The final device is shown in Figure 7. This device is used to pull the strings to a desired tautness before taping them down. Built on a polished and heat-treated polycarbonate base (7.8 x 9 x 1 in), the spreader is a hinged device with parallel bars coming down the center. The bars can slide apart due to a slotted square channel anchored at the top of the base. Two metal rods are attached to the parallel bars on each side and then attached to 3D-printed handles. A 3D-printed guard against pinching is attached near the square channel. Glued below the base is a rubber back to provide grip to the table.
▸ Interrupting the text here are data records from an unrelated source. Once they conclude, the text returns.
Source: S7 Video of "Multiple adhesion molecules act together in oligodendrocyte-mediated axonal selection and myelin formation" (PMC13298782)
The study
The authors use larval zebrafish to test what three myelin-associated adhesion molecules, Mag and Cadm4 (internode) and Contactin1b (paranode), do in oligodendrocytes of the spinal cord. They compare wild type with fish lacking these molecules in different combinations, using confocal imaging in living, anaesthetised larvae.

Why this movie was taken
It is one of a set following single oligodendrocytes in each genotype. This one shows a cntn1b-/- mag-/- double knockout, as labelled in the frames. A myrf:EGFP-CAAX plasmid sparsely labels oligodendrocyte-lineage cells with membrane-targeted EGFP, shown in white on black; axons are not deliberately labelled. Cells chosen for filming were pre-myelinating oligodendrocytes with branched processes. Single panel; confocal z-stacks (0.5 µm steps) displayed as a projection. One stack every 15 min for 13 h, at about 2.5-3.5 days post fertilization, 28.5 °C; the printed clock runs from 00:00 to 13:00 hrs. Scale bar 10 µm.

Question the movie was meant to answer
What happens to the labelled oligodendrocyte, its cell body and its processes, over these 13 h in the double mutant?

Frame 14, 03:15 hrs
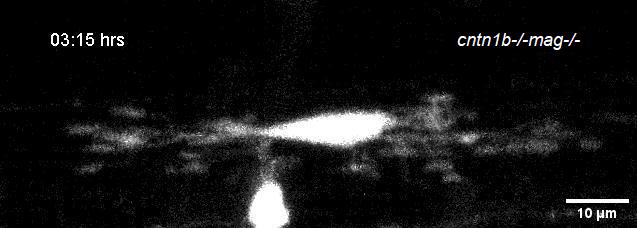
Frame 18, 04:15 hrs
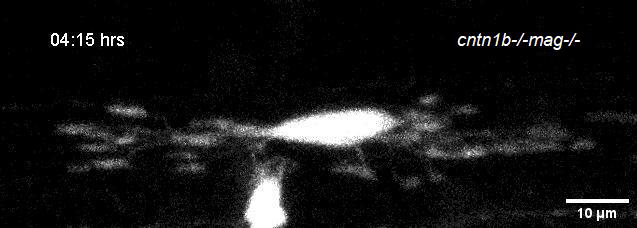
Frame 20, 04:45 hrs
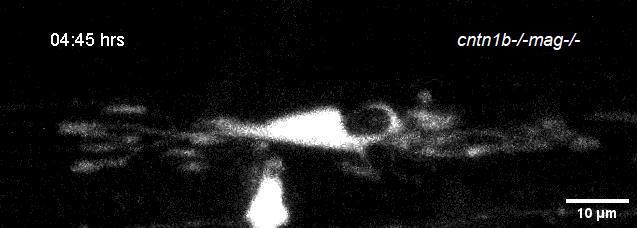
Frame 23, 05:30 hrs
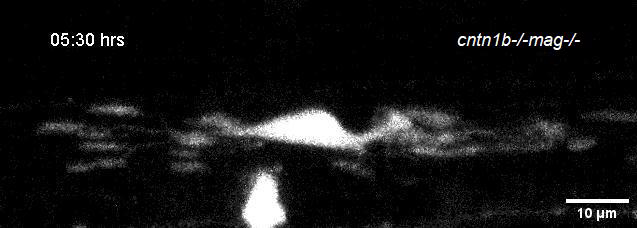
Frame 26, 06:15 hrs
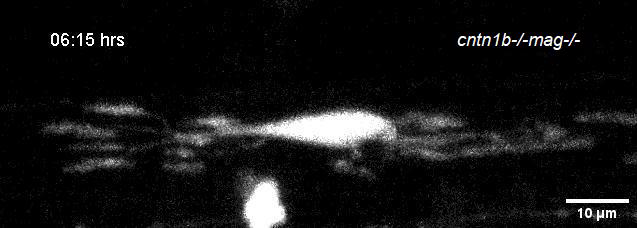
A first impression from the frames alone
A cell-sized space opens in the soma, becomes an open notch, and is completely repaired within about 1.75 h. Frames: the soma is a filled spindle at 04:15. By 04:45 its blunt end holds a round dark space about 7-8 µm across with a thin outer rim, while the soma's outer limit hardly moves. At 05:00 the rim is smaller and separated from the bright soma by a V-shaped gap. At 05:30-05:45 only an open notch with a narrow bridge along the base remains, and by 06:15 the soma is filled again. The arbor stays intact throughout. Inference: candidates are cupping and release of an unlabelled cell, a giant vacuole that ruptures or empties, or transient displacement of cytoplasm around the nucleus. The open, background-dark notch fits an external body pressing in better than a sealed vacuole. Knowledge: oligodendrocyte membrane can wrap neuronal cell bodies, more so when these adhesion molecules are missing, so an aborted mistargeted wrap by the soma itself is possible. The background does not predict this event.

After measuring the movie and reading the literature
A hole briefly opens in a myelin-making cell
In 1 filmed cell that makes myelin, in a mutant zebrafish larva, a round gap about 7 µm wide opened in one end of the cell body, became an open notch and closed within two hours while the cell survived; what made the gap was not seen.

This is one event in one cell. Whether the space was closed above and below, and what filled it, cannot be tested: there are no z-slices and no second label.

An oligodendrocyte choosing axons normally keeps a compact cell body while its processes search. In this cntn1b-/- mag-/- cell the body is a filled spindle at 04:15. At 04:30 a round hole 4 µm wide with a complete bright rim lies in its blunt end. From 04:45 to 05:45 the gap is 7.1-7.6 µm wide, about 1 µm less or 0.5 µm more at other thresholds. The dorsal wall disappears, leaving an open notch over a ventral bridge, and by 06:15 the end is filled. Because the image is a maximum projection, bright material must be missing through the depth of the cell.

It is not an imaging fault: seven successive stacks show it, and the arbor moves 0.6 pixels or less. Material mostly moves aside: 26-29 µm² is lost at the site and a similar area is gained elsewhere. That is not exact, for the brightest area shrinks by about 15%. The cell is intact at 13:00.

None of five other movies shows such a hole, including another cell of the same genotype. The sudden-loss measure is 7.0 µm² here and at most 3.4 elsewhere. Yet a wild-type soma forms a small notch for about an hour and a triple-mutant soma reshapes often. So no genotype effect can be claimed, and this may be an extreme of ordinary pliability.

I slightly favour an unlabelled body pressing in and leaving, because the width stays steady and the notch stays open after its wall has gone. Against it, nobody sees the body, and the first hole is small and enclosed. A vacuole that opens outward, or contents withdrawing and returning, are together about as likely. 'Repair' is not shown.

The paper prints this cell with its notch in Fig 3A at 05:30, without comment. Its cell-body ensheathments are process-borne wraps (Fig 2). The nearest published behaviour is processes touching cell bodies and retracting (PMC6912162), and wraps that vanish over days (PMC5912901). A rapid reversible opening in the oligodendrocyte's own soma was not found in seven limited searches. The authors' z-stacks could show whether the space was closed; its contents would need a second label.

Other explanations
1) Giant vacuole that grows, opens outward and collapses: about 22%. For: closed 4 µm ring first, then 7 µm, then a wall lost on one side. Against: constant 7.5 µm notch after opening. 2) Autonomous movement of cytoplasm or nucleus to the other end, leaving an emptied tip that refills: about 23%. For: reciprocal areas of the two halves; soma reshaping in S5 and a small notch in wild type S2. Against: sharp complete ring at first sight. 3) Motion, stitching, focus or display artefact: about 3%. Against: 7 consecutive stacks, drift of at most 0.6 px, arbor and second cell unaffected. 4) Early death: about 2%; the cell survives. A nucleus simply becoming visible is very unlikely, since membrane above and below would remain in a maximum projection.

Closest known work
PMC6912162 (opened, passages), nearest: 2.5 min zebrafish time-lapse; control exploratory processes associate with cell bodies and then almost always retract; nfascb loss leaves them wrapped. Same: reversible contact of an oligodendrocyte with a cell body. Different: made by processes. PMC5912901 (opened, passages): wild-type cell-body wraps are mostly transient, 11 of 13 gone between 4 and 8 dpf. Same: reversible; different: wraps by processes, lasting days. PMC13298782 (source, opened): ectopic cell-body ensheathment. What is left as new is only the site and speed: a reversible, cell-sized opening in the oligodendrocyte's own soma within 2 h. Abstracts only: PMC6805957 (adhesion loss gives myelin around neuronal cell bodies), PMC11196655 (neutrophils pass through endothelial cell bodies), PMC8534218 (cell-in-cell structures), PMC4553390 (motile microglia in zebrafish spinal cord), PMC3648797 (OPC swelling before soma movement).

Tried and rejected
Drift and repeated frames: tested, rejected. First ring detector failed its positive control at frame 19; its zeros are discarded. Second ring detector found frame 19 (12.1 µm²) but missed frame 20 and fired on many arbor loops elsewhere, including wild type; not used. Fixed-mask loss in other movies was confounded by soma movement. A moving dark body linking the faint ring near the second cell (frames 15-21) to the hole could not be shown. 'Material fully conserved' was narrowed: true above threshold 120, not above 180. 'Repair' dropped: no damage shown. My first report's 'partly supported' is changed to 'cannot tell', as three mechanisms remain open.

Initially, the bars are set to touch and the hinge open. Once the card is set on the base according to one of three markings, the bars are placed down. Pulling apart on the handles separates the parallel bars in the middle, which catches the beads on the yarn snippets and pulls the snippets taut. The client can then one-handedly tape down the yarn while also being restricted from placing the tape incorrectly, ie. outside the borders of the card and on top of the beads which later need to be cut off.


Color Test OE 2016 Fig 7

Figure 7: Spreader

The three devices were evaluated against the predefined design specifications. Overall, the design had to be simple and intuitive, while effectively producing quality products. The clients needed to be able to learn the steps well and fairly quickly, and the devices were to assist in improving the quality of the products as much as possible. With these goals, workers with limited hand mobility or limited quality judgement skills could be brought onboard this job. Although most clients will be able to use both hands, it was verified in lab that all of the steps could be done with one hand. Product quality tests were done in lab and also at the sites. The clients at the Hillsborough workshop did a great job of learning the process from scratch, having never seen the end product before. Clients at Burlington were taught how to use the devices once. At the next visit, they were able to remember how to use them immediately, requiring minimal further instruction. Clients were able to use the devices from beginning to end in making high quality products, as confirmed by OE supervisors. In a staff survey, a supervisor said that the workers and staff are excited to be able to finally keep the devices on-site, just in time for a new order from the contractor. The speed, ease and precision of completing the steps noticeably increased when using the devices. The clients said that the new way of building the kit was better and fun. One issue is that the yarn tensioning jig requires some lateral mobility due to the length. However, the tensioning jig was designed specifically for Linda as it is her specialty. She is used to standing while working with the old jig, and thus should not have a problem moving around the new jig. Overall, the specifications were met, and the client was very pleased with the devices.

Discussion and Conclusion

In the final analysis, the three devices each made the job of building a color blindness test easier and served to expand the number of clients able to take on the tasks. For those who have already been involved in the job, the designs noticeably improved speed, efficiency, and quality. The devices as a whole fully comply with all of the design constraints and specifications. With the new devices, the limitations that clients at OE have become less relevant. James and Kathy from Hillsborough, who would never have been able to do the job before, were able to both complete the tasks using the devices with minimal direction. Linda from Burlington was able to almost triple the speed at which she made the yarn snippets. Overall, these devices are predicted to fit very well in the work flow at Orange Enterprises.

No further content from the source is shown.